Control Language (CL) is a programming language used primarily for control purposes with the IBM i operating system (formerly known as OS/400 and i5/OS). Originating in the early 1980s with the System/38 and continued on the AS/400 eServer iSeries, and System i, CL has undergone a series of improvements (and it still does to this day). While CL is not a general-purpose, high-level language (HLL), its flexibility does allow it to be used for much more than simple control operations. CL is based on commands. All program statements are nothing more than commands. Many of the commands are the same ones you would use manually, from the keyboard, to operate the computer.
WHO NEEDS CL?
CL is for everyone. Because commands can be included in a CL program, you can automate most i5 operations by writing a CL program that contains the necessary commands.

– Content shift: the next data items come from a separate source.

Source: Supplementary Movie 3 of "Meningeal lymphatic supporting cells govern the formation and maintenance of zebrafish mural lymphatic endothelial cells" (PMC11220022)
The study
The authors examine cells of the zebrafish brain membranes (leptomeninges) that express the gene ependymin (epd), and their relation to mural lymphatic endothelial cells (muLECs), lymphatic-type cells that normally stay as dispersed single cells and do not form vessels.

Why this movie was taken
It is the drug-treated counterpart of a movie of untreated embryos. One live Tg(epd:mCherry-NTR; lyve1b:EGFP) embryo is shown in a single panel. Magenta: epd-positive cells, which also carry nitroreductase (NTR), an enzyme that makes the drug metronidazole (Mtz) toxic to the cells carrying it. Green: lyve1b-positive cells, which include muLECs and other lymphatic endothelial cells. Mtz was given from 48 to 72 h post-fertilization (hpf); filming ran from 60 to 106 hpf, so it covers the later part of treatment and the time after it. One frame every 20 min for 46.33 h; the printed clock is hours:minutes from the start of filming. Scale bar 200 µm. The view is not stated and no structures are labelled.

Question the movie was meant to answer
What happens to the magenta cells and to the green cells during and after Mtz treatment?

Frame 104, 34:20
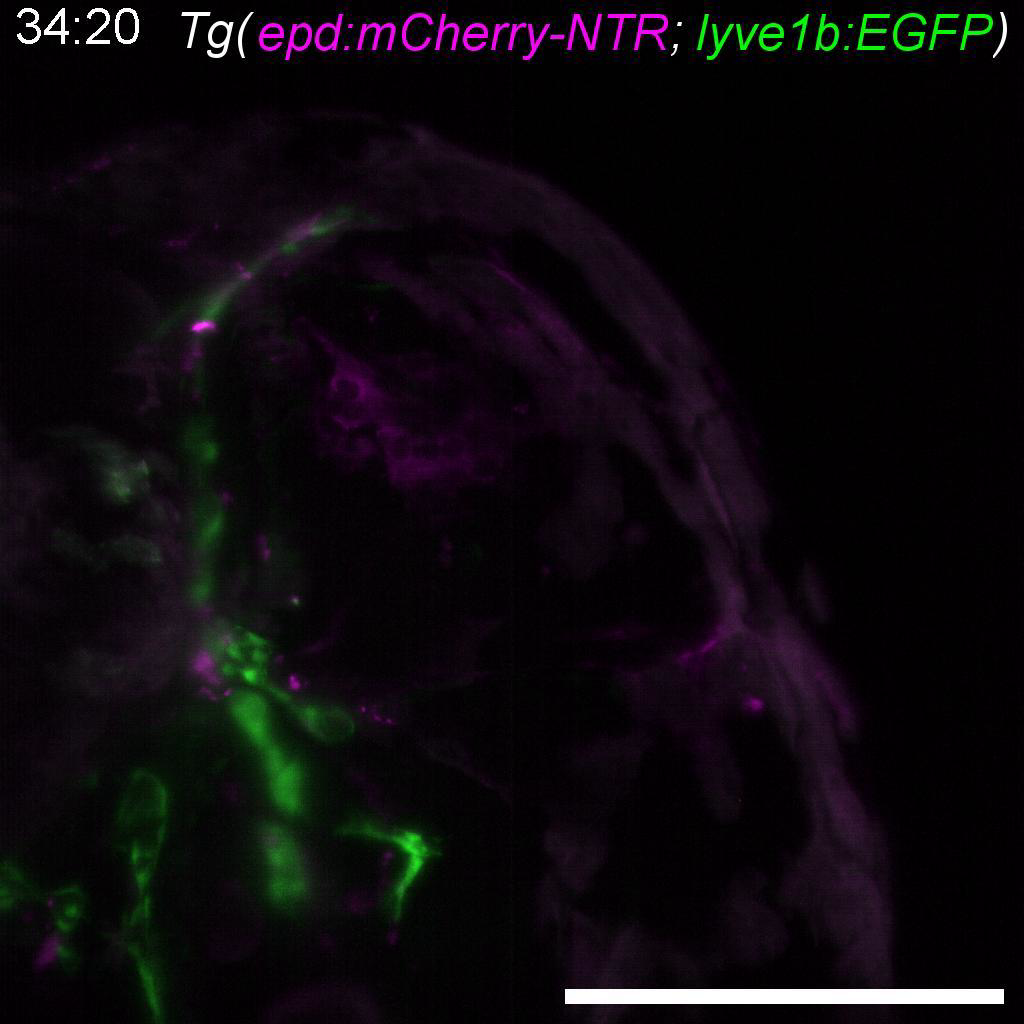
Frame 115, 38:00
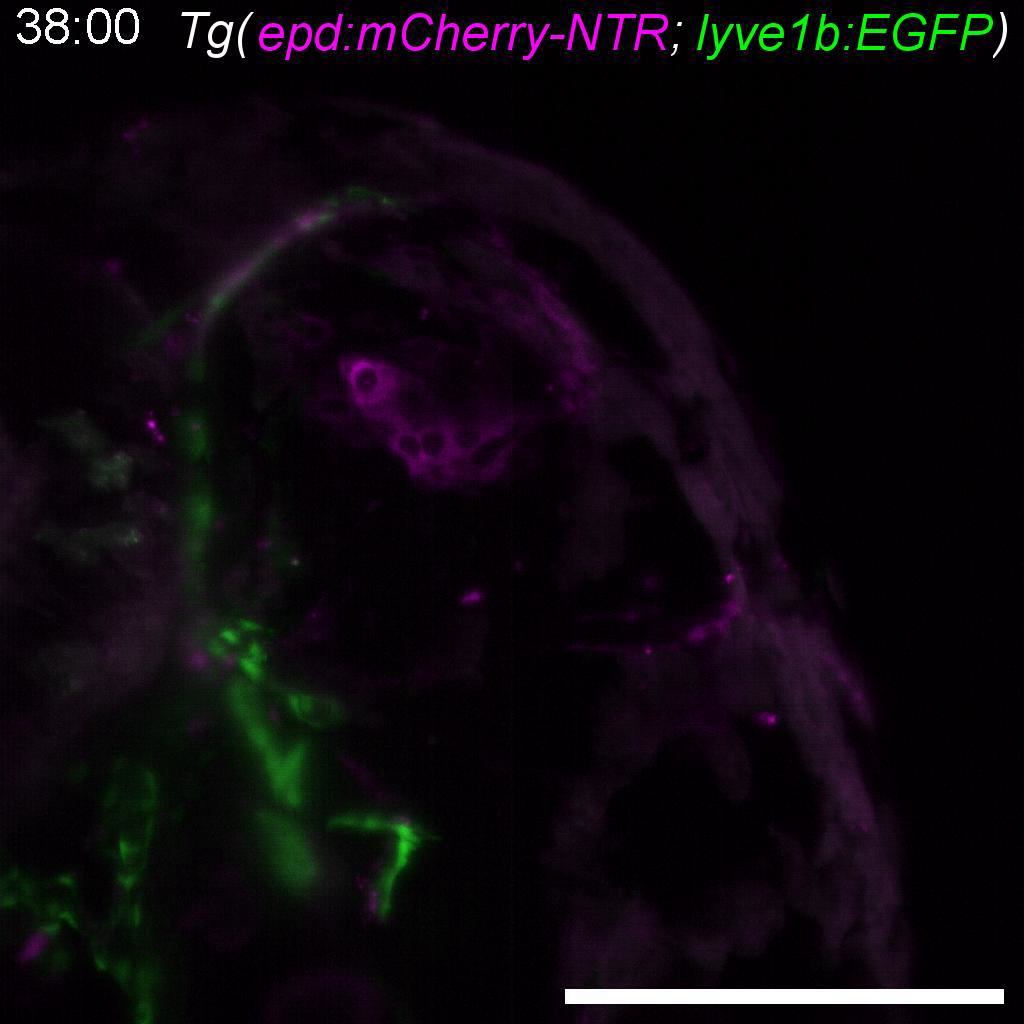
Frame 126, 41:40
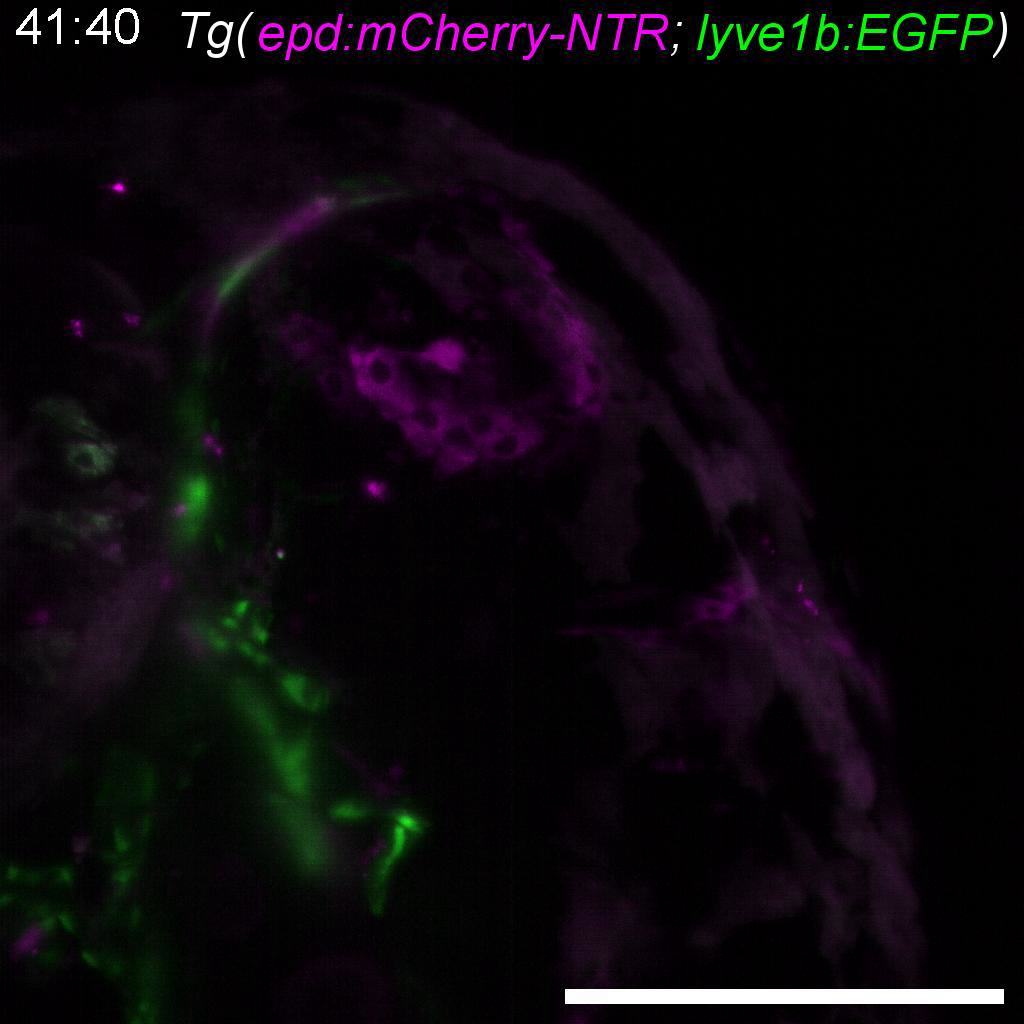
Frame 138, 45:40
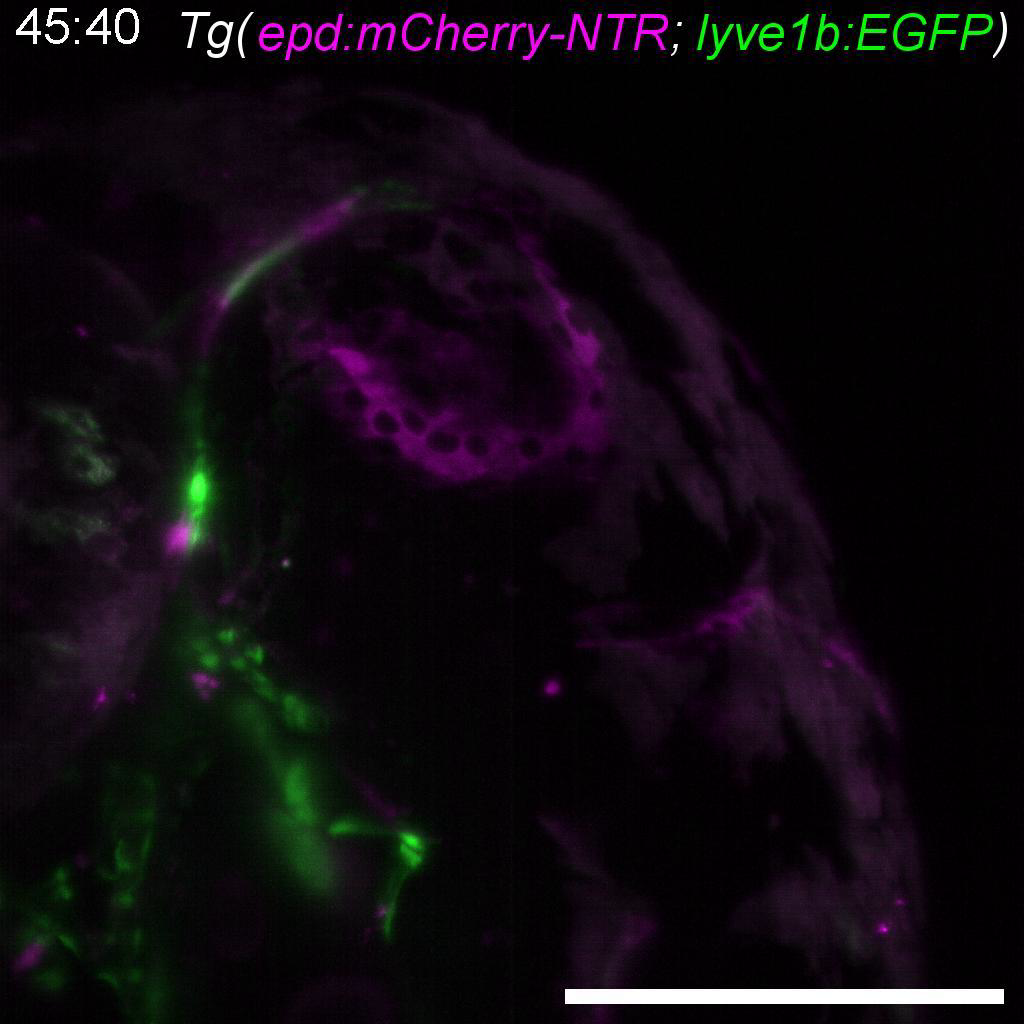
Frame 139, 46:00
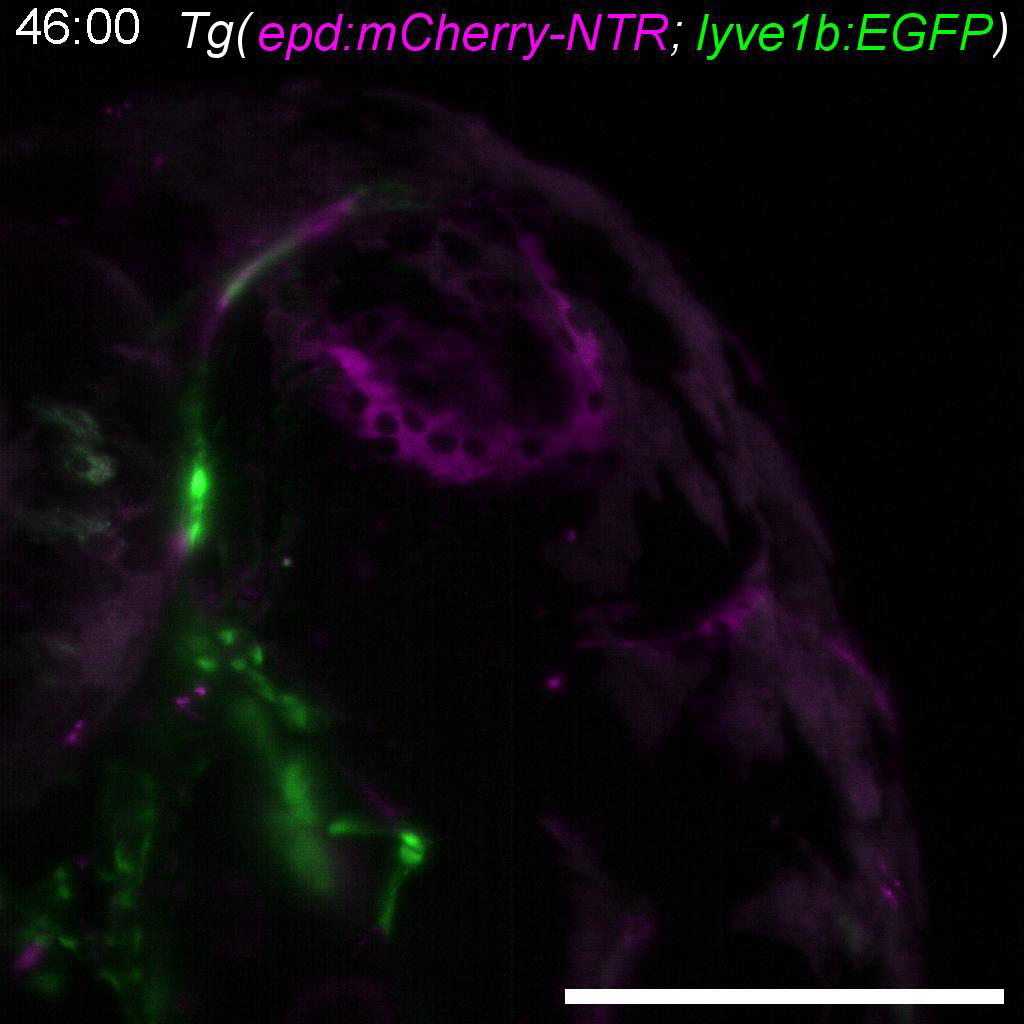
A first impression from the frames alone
Smooth overlap of epd and lyve1b signal along one rim cell: a candidate mixed-identity cell or a very tight cell pair. Seen: from about 34:20 the rim segment looks pale because EGFP and mCherry run along the same thin arc, most clearly at 37:00. By 41:40 a mostly mCherry stretch lies between the bright EGFP segment and the separate leading cell. The overlap is smooth and drawn out, unlike the beaded debris elsewhere. Inference: an epd-positive cell may be growing in close contact along the lyve1b-positive cell, or one cell may briefly express both reporters. It coincides with the only exit along the rim. Overlap in depth is the simplest alternative.

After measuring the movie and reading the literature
Supporting-cell film returns along a lymphatic strip
In one fish embryo, about 19-21 hours after a cell-killing drug was due to be removed, a smooth film of supporting-cell signal appeared along a strip of lymphatic-type signal already lying on the brain's edge; it most simply looks like the normal wrapping coming back, though a cell of mixed identity is not excluded.

What cannot be tested comes first: the movie is a 2D view of one embryo, without nuclei or depth, so contact and cell identity are inferred.

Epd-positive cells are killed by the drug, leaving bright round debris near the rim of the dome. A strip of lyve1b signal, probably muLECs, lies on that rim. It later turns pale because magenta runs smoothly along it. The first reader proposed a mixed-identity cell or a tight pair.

All i5 shops are, by necessity, at least bilingual, because they must support at least two programming languages — and CL is one of them. The other language should be a high-level language such as COBOL or RPG.
WHO HAS CL?
Because CL is part of the computer's operating system (formerly known as i5/OS, but now called IBM i), every system that runs IBM i has CL. Because every system that runs IBM i has CL, it should be the programming language of choice for any programs that do not require the higher functions provided by high-level languages like RPG. This would allow you to take the same program to another i5 with 100 percent certainty that the program will be usable. Such is not the case with other programming languages, such as RPG and COBOL, because most shops install only the compilers they need or wish to use. Yet, CL is absolutely everywhere.
CAPABILITIES OF CL
With CL you can do any of the following:
* Control system power up and power down.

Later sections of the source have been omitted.